A simple model of cardiac muscle for multiscale simulation: Passive mechanics, crossbridge kinetics and calcium regulation

Abstract

A simple model of cardiac muscle was designed for multiscale simulation of heart mechanics. Relaxed cardiac muscle was described as a transversally isotropic hyperelastic material. Active tension caused by actin-myosin crossbridges depends on the ensemble averaged strain of myosin heads bound to actin. Calcium activation was modeled by Ca2+ binding to troponin-C. To account for the dependence of troponin affinity for Ca2+ on myosin heads strongly bound to actin, the kinetics of troponin binding to Ca2+ in the overlap zone of the thin and thick filaments and outside it were separated. The changes in the length of these zones during muscle shortening or lengthening were accounted for explicitly. Simplified version of the model contains only 5 ordinary differential equations (ODE). Model parameters were estimated from a limited set of experiments with skeletal and cardiac muscle.

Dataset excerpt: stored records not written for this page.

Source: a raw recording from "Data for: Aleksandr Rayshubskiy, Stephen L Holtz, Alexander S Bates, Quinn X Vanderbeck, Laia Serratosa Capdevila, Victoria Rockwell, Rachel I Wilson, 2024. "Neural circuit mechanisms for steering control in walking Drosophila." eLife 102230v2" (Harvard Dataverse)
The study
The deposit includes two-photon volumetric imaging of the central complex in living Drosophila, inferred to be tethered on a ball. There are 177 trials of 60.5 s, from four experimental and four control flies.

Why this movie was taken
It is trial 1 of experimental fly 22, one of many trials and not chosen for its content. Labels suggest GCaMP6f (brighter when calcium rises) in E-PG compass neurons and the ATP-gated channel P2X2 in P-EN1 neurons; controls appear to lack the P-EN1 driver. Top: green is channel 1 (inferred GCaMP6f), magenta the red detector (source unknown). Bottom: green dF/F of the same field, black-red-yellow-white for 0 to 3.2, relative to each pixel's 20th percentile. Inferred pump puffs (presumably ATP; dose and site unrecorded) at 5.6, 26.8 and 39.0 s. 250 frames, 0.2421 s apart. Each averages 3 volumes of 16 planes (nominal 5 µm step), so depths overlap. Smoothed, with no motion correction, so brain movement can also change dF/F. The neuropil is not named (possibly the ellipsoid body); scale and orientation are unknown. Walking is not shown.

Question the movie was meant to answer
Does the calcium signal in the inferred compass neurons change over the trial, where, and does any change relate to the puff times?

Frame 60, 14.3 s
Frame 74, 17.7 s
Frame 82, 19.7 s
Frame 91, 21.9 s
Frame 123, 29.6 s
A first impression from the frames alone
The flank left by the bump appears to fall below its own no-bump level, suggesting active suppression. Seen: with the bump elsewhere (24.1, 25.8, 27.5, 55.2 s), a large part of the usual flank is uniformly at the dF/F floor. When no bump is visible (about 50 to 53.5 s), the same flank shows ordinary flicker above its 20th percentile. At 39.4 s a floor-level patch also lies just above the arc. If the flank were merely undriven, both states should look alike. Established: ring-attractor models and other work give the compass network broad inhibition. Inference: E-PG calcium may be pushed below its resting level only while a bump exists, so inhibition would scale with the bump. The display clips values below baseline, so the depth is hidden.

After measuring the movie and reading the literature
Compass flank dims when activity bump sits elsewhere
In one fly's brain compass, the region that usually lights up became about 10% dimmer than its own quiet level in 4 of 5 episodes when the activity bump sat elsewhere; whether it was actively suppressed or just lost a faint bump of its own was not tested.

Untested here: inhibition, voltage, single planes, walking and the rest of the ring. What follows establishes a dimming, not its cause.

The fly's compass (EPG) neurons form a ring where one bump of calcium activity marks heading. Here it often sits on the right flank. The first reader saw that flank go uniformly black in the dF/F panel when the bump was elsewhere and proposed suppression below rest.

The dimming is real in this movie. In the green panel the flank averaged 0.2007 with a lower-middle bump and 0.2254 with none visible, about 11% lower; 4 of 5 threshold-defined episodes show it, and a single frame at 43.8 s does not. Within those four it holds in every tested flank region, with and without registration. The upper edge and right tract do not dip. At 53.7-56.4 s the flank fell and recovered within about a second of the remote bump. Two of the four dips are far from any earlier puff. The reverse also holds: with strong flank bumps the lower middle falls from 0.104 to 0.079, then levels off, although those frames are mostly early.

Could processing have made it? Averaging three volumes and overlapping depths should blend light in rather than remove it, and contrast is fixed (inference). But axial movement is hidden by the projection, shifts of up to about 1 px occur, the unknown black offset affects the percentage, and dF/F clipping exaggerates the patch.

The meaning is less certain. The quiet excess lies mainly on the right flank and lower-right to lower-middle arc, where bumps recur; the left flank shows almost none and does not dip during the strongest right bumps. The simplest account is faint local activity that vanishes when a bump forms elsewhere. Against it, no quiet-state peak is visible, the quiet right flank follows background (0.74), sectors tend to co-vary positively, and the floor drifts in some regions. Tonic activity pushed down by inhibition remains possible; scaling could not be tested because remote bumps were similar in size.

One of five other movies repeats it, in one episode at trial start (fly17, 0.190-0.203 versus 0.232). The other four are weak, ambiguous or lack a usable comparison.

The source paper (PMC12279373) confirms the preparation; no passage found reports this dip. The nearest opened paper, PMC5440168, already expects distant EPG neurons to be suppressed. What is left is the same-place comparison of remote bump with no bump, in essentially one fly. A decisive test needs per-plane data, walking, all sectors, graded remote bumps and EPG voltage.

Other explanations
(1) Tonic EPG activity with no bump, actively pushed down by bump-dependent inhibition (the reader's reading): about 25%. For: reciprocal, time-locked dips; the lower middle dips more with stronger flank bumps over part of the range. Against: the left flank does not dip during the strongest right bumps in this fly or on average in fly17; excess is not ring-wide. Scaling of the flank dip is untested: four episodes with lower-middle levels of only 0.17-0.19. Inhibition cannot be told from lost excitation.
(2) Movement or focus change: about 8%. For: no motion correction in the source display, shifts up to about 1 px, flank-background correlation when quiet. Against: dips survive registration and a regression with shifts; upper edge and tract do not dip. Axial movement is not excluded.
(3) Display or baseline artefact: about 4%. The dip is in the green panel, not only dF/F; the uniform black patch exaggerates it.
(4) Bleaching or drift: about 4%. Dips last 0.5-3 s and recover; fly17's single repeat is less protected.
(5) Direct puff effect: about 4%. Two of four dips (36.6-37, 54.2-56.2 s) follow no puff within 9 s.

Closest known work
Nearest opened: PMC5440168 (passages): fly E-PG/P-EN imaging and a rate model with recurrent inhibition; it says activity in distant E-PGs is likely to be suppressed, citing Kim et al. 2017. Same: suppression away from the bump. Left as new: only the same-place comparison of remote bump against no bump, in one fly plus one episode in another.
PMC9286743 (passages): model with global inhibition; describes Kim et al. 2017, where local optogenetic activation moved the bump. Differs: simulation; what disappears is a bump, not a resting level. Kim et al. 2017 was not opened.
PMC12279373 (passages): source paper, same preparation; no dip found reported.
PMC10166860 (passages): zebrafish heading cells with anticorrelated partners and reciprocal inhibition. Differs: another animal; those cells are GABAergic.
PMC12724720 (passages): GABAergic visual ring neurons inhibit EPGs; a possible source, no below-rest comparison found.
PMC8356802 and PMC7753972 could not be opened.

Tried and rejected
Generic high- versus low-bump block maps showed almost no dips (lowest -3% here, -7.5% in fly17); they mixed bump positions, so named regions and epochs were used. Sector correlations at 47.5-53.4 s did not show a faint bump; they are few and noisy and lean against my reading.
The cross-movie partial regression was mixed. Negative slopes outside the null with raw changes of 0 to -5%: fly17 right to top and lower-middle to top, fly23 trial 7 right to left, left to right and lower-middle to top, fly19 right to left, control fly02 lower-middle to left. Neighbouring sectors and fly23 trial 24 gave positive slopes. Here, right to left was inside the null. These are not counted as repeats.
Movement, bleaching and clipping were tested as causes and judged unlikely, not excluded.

Simulations have shown that model reproduces qualitatively a number of experimental observations: steady-state force-velocity and stiffness-velocity relations; mechanical responses to step changes in muscle length or load; steep Ca2+-tension relationship and its dependence on sarcomere length tension (the Frank-Starling mechanism); tension, shortening and Ca2+-transients in twitch isometric and isotonic contractions, tension development and redevelopment upon fast change in Ca2+ concentration or muscle release followed by re-stretch. We believe that the model can be effectively used for modeling contraction and relaxation of the heart.